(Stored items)
"""

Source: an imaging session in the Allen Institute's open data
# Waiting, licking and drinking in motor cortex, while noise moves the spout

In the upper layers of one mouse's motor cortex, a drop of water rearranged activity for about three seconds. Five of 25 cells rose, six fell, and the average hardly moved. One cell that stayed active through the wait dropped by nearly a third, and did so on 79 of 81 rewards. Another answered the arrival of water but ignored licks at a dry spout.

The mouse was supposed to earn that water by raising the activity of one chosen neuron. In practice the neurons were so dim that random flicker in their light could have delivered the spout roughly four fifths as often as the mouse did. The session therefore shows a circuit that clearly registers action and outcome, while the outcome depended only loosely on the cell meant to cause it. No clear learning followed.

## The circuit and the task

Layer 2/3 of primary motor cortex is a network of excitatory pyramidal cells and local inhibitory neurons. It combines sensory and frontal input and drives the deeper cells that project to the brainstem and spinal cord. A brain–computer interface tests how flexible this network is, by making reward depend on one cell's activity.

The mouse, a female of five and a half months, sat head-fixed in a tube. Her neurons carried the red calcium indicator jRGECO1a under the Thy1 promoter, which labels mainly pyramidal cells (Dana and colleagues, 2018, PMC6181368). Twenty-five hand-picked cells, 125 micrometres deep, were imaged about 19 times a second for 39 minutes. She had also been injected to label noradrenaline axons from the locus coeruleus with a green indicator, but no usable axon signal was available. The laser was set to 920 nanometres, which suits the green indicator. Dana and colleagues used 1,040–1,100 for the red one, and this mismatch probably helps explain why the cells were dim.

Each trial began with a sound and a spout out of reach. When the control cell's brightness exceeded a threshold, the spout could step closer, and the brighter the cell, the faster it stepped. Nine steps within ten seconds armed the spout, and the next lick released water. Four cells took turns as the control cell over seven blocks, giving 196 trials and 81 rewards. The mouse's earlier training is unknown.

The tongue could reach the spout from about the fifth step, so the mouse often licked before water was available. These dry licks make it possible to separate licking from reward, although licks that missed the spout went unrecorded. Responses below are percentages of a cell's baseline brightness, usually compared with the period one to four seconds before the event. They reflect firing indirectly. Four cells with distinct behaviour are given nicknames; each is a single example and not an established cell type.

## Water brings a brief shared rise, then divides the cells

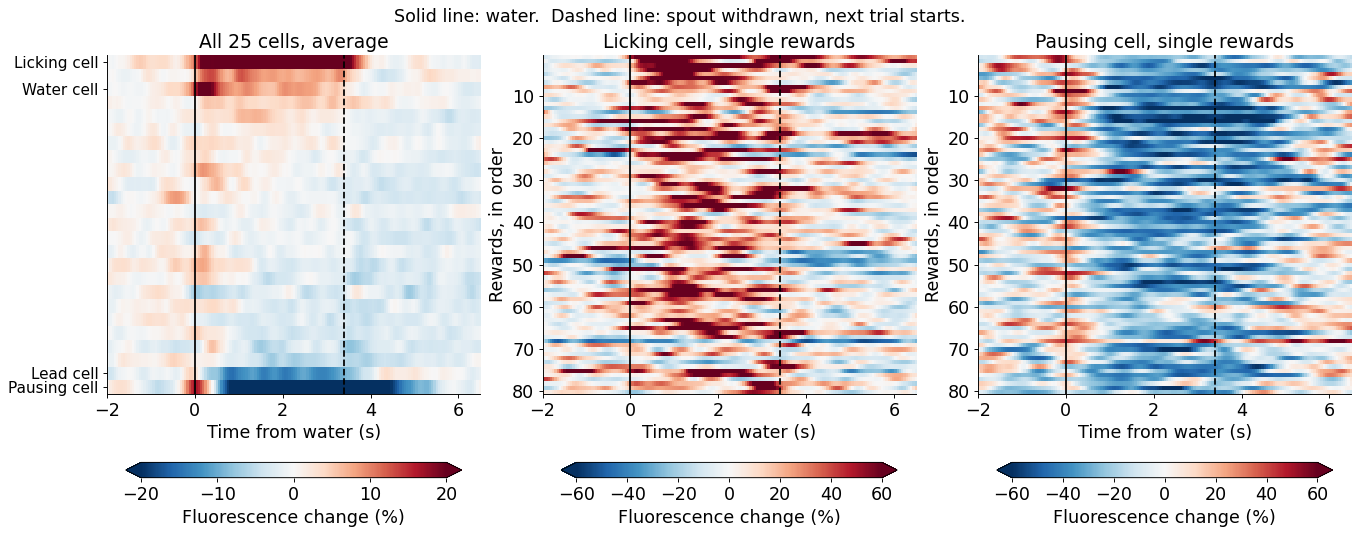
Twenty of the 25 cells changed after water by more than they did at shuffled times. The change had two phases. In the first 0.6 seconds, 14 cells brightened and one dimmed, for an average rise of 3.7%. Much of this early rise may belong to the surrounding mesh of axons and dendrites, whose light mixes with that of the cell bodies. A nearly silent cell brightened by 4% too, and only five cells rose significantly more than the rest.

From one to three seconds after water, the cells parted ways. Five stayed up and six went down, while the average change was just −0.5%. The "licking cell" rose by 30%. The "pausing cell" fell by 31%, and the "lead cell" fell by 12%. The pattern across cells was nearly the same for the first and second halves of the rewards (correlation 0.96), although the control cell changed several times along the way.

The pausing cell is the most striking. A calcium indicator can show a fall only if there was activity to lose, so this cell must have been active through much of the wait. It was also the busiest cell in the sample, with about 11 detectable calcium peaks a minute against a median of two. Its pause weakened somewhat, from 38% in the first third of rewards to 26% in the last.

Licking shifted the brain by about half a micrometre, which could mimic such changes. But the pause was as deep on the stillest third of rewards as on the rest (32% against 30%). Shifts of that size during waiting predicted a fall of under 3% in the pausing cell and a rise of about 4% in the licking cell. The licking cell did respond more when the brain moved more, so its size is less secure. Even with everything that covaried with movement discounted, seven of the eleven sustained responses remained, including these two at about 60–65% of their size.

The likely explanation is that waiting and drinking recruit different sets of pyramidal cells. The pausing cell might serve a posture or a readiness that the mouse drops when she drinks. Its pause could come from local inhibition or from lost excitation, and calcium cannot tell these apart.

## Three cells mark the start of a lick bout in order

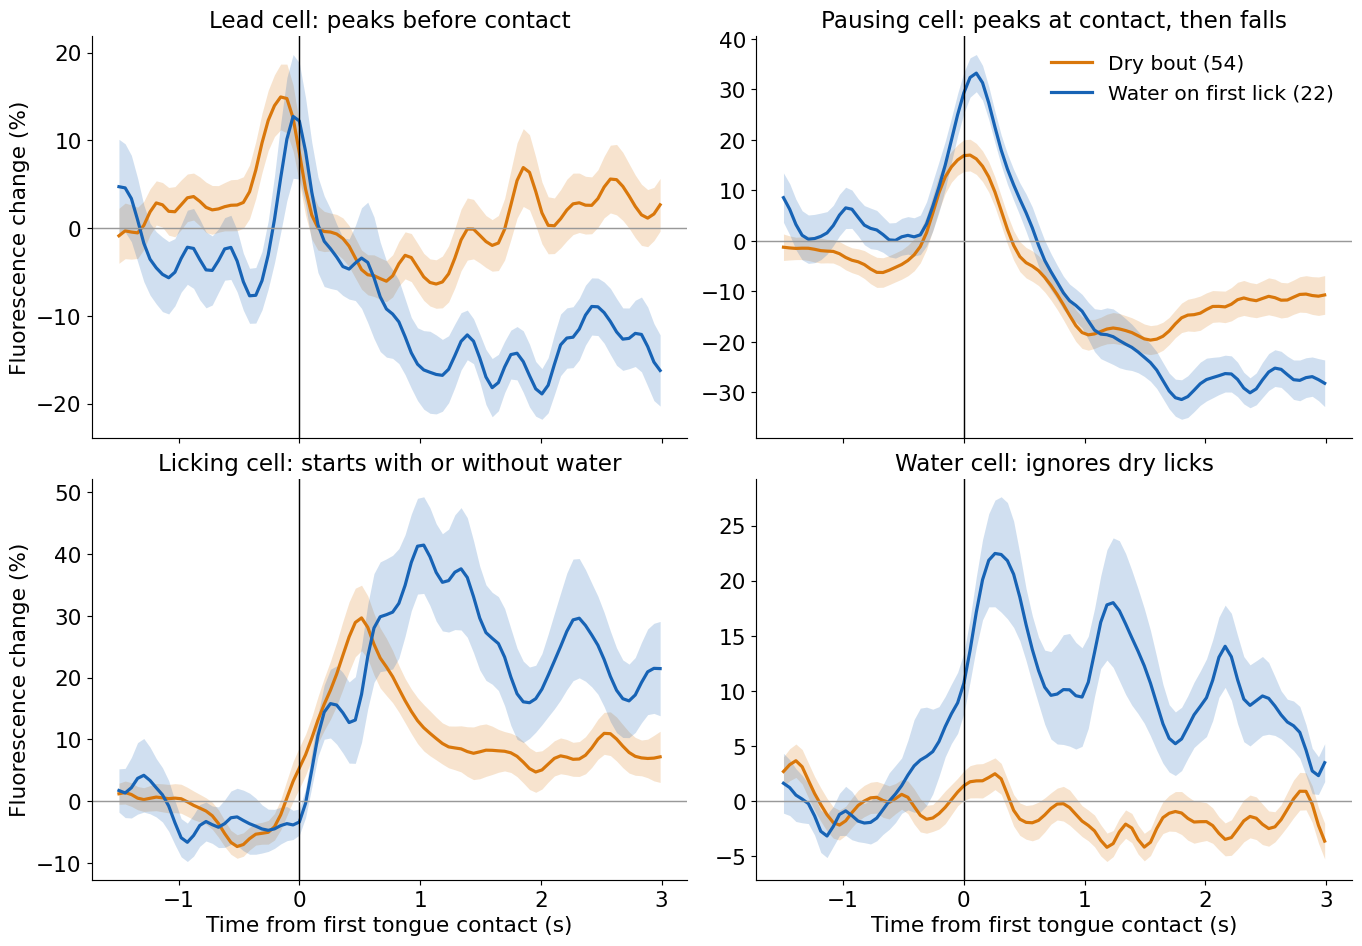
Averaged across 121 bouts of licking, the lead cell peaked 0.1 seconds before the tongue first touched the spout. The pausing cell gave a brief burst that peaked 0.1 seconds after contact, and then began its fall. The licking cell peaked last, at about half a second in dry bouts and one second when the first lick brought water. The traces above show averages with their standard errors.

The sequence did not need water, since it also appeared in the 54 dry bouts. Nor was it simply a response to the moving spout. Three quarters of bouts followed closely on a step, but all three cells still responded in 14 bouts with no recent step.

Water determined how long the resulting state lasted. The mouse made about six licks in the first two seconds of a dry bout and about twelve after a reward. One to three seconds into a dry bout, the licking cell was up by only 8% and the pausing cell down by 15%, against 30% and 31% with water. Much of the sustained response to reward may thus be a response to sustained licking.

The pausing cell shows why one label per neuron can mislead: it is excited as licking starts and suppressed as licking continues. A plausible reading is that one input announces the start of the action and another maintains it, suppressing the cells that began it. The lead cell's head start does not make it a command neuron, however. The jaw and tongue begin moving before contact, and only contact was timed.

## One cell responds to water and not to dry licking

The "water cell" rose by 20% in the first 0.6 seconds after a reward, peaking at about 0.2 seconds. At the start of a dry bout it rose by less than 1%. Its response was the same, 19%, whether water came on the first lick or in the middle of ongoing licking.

"""

Exercise instructions: Copy out only the lines of the records above from the one with "Averaged across 121" through the one with "The sequence did", exactly as they stand, both included.

Exercise response:
Averaged across 121 bouts of licking, the lead cell peaked 0.1 seconds before the tongue first touched the spout. The pausing cell gave a brief burst that peaked 0.1 seconds after contact, and then began its fall. The licking cell peaked last, at about half a second in dry bouts and one second when the first lick brought water. The traces above show averages with their standard errors.

The sequence did not need water, since it also appeared in the 54 dry bouts. Nor was it simply a response to the moving spout. Three quarters of bouts followed closely on a step, but all three cells still responded in 14 bouts with no recent step.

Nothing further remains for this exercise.